Kyle was extremely dialed that day – he spent way less than a minute at nearly every aid station. I was there. I was supposed to pace him, but about 10 days out from the race I developed an angry neuroma in my foot, so was reduced to crewing, along with Nate and Petra McDowell.

That was the third summer in a row he lived in Silverton and trained on the course. That year he moved to Silverton on April 23rd -I remember the date, because we had been roommates since January and had been trail-bumming in northern Arizona. On that day he got fed up with the Grand Canyon’s heat, booted me from his Toyota Corolla station wagon (the “Deerslayer”) in Flagstaff, and drove off for the high country. Two and a half months of acclimation allowed him to move faster on Hardrock’s alpine course – and allowed him to keep his stomach solid at those altitudes on race day, eating nothing but gels and one PB&J.

But none of this is why Kyle crushed the course with a 23:23:30.

Instead, it was simply that Kyle went in with no preconceptions on what a reasonable pace was. He ran off of effort. And he kept his mind steady.

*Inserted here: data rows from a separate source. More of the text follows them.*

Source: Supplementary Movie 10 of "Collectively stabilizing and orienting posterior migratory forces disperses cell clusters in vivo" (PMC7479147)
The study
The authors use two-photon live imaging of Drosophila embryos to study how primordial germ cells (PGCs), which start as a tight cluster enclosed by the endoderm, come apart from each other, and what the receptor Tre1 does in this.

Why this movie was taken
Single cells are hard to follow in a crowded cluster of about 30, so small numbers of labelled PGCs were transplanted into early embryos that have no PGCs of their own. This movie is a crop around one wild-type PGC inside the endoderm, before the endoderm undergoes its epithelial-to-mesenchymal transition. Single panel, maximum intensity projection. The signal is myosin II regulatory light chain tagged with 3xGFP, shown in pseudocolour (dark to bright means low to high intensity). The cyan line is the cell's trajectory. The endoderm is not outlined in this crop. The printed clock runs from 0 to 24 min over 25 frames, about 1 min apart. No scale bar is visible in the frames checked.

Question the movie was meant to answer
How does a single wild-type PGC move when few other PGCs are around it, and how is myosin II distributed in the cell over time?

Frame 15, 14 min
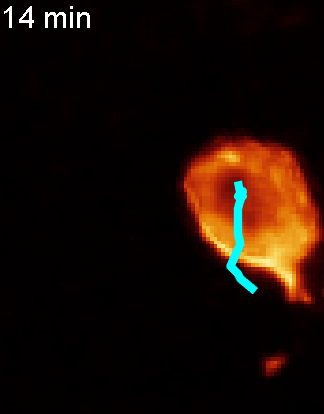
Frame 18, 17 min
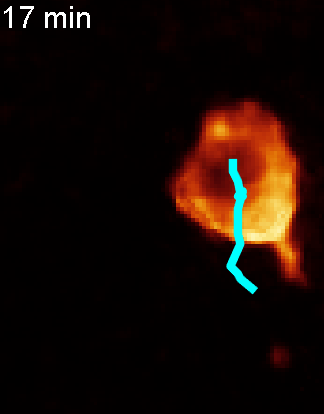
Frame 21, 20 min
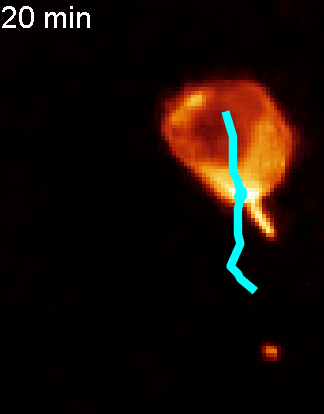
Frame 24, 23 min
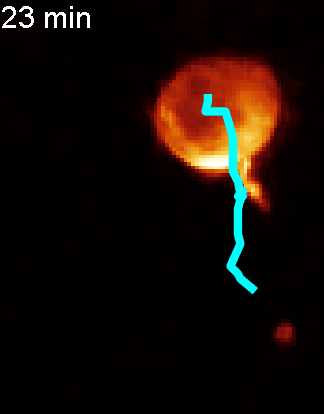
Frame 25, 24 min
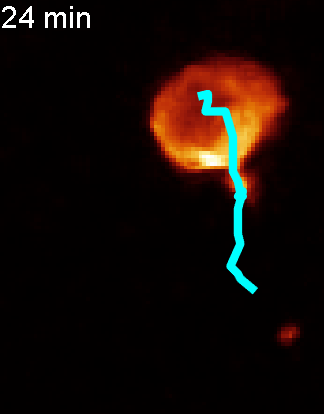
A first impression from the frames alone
Tail behaves as a stick-slip brake: the body slows as the tail is drawn out, then makes its largest step as the tail shortens. Seen: from 17 to 19 min the tail tip hardly moves while the tail roughly doubles in length, and the track step shrinks from 18 to 19 min. Between 19 and 20 min the tip springs toward the body, and the track makes its largest single step. Inference: the remaining tether may limit speed and store elastic load, so de-adhesion rather than rear contraction alone may set the stepwise movement. The background describes PGCs coming apart, not a mechanical load from a residual link once the cells are apart. A strong contraction pulse could instead have caused both the step and the release.

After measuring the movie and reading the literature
Germ cell hops once as tail lets go
In one fly germ cell a trailing tail stayed nearly pinned and then sprang back in the same minute as the cell's biggest step, but its second release and four tail losses seen elsewhere had no clear jump, so the tail is not shown to act as a brake.

The decisive tests, cutting the tail and imaging many tailed and tail-less cells at seconds in 3D, cannot be run on these files, and most tests that can be run do not favour a brake.

A germ cell leaving its neighbour draws out a thin, myosin-bright tail. From 17 to 19 min the tail lengthens from 39 to 68 px. Its tip moves outward 18 px in the first minute and only 8.5 px in the second, then recoils 57 px between 19 and 20 min as the tail halves. In that minute the printed track makes its largest step, 27.8 px, about 2.4 um, and the front edge advances too. So recoil with the largest step is seen, in one cell.

The slowing beforehand is not robust. The printed track shrinks from 16.6 to 10.6 px, and so does motion relative to the other cells. But the raw outline and raw registration speed up, and motion relative to a debris spot is flat: two of five measures.

Nor does release regularly bring a jump. The same cell has a second pinned-tip episode at 20-22 min; its release step is mostly shared drift, so the match is one of two. By eye at 2 min sampling, none of four tail losses in Movies 2, 3 and 16 shows a jump, and in Movie 16 the cell advances while tethered. Without the single event, tail length and tail change do not predict body steps, on ten points; with it, tail length does (r=0.65, p=0.03). Slow-then-fast pairs occur in nine of nine tracks. The neighbour, its tail still visible, and a tail-less third cell also moved markedly in that minute. Rear myosin brightened before release and dimmed after, as a contraction pulse might, but later brightening had no large step.

The paper already describes contractile tethers tugged off into tails or snapped off, and a rear that pulls until release. Fig. 4b shows this cell at 20 min but omits 17-19 min, and speed is a mean per cell. Tail stress rising to release is modelled, abrupt passive tail release is described in mesenchymal cells, and detachment limits over-adhesive germ cells on endoderm. What remains new is one coincidence.

Verdict: recoil with the largest step, confirmed once; prior slowing, not robust; brake, untested and about 15% likely. Uneven rear-driven migration, with or without a contraction pulse, is the better reading.

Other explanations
1. Tail as load-bearing brake with elastic release: about 15%. For: nearly pinned tip, 57 px recoil, slow-then-fast in 2 of 5 measures, front-edge jump. Against: raw body sped up while the tail lengthened; in the second episode (tip fixed 20-22 min, tail 35 to 49 px, released 22-23 min) the step of 14.2 px is largely shared drift, 9.0 to 4.0 Movie-9 px after correction; the neighbour sped up at 19-20 min with its tail still visible (by eye); 0 of 4 tail losses in Movies 2, 3, 16 with a visible jump, and in Movie 16 the cell advances while tethered.
2. Rear contraction pulse: about 30%. For: bright rear pixels 0, 173, 124, 40 at 17, 18, 19, 20 min; rear/front 1.9-2.0 at 17-19 min, 1.7 at 20 min. Against: bright pixels return to 124, 168 and 133 at 21, 23 and 24 min with small following steps; intensity is projected, denoised and display-scaled.
3. Field event or uneven interval: about 20%. For: in the same minute the neighbour moved (7,4) and a tail-less third cell (7,5), neighbour corrected 2.7 to 9.7. Against: directions differ; debris moved only about 4 px.
4. Ordinary step variation: about 30%, see best explanation. Against: exact timing.
5. Tracking or overlay error: about 5%. For: printed track and outline disagree at 17-19 min. Against: three measures find 19-20 min largest.

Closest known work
PMC7479147 (source, opened): nearest; same cells, contractile tethers, trailing tails and release. Left as new: only the minute-scale coincidence of tail recoil with one large step, in 1 cell. PMC3523968 (opened): model in which tail stress reaches a critical value, the tail detaches and stress falls; same stick-release idea, but theory, and the front is held while the rear retracts. PMC10881163 (opened): states that mesenchymal tail retraction is abrupt and often seems passive from adhesion release; other cells. PMC13273321 (opened): Drosophila germ cells on endoderm have an adhesion optimum, with detachment limiting when adhesion is high; no tail kinetics in the passages read. PMC3808352 (abstract in search only): neutrophil uropod retraction defect.

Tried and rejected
A segmentation with a large opening disk was unstable; its body, nucleus and 17 min tip values are not used, only its debris-spot positions. Nucleus tracking was too noisy near the overlay. Movie 3 outline centroids failed in most frames because outlines did not close, so it was judged by eye. The debris spot is faint at 17 and 22 min and may itself move; the other cells, the second drift reference, are migrating; the two references disagree about slowing. A second stick-release cycle was considered as support and rejected because its body step is mostly shared drift.

Running at that intensity on that kind of terrain for that long takes an unwavering, relentless attitude of indifference and non-attachment. The mental effort of the knowledge of the enormity of the task is what consumes most people, and along with everything else, Kyle managed it better than anyone else on that course ever. He never resorted to music, nor extended breaks at aid stations. He simply never allowed himself to get too high or too low. When he was already an hour ahead of course record pace only 18mi into the race, he didn’t freak out and slow down or get worried. He knew his effort was where it needed to be. When he slipped and took a head-first plunge down the snowfield off the top of the Virginius summit, he simply rode it out and was psyched to have descended that much quicker. When he came into Ouray at mile 43, 1h44 ahead of CR pace, his only comment was, “Dude, I’m just walking up every climb.” Then he grabbed an extra water bottle and proceeded to march up the vertical mile to Engineer Pass. All day his focus and demeanor never changed. Even at the finish, running in before sunrise with Nate, he simply jogged around the corner, kissed the rock, fielded a few hugs, and took a seat on Silverton’s gym floor.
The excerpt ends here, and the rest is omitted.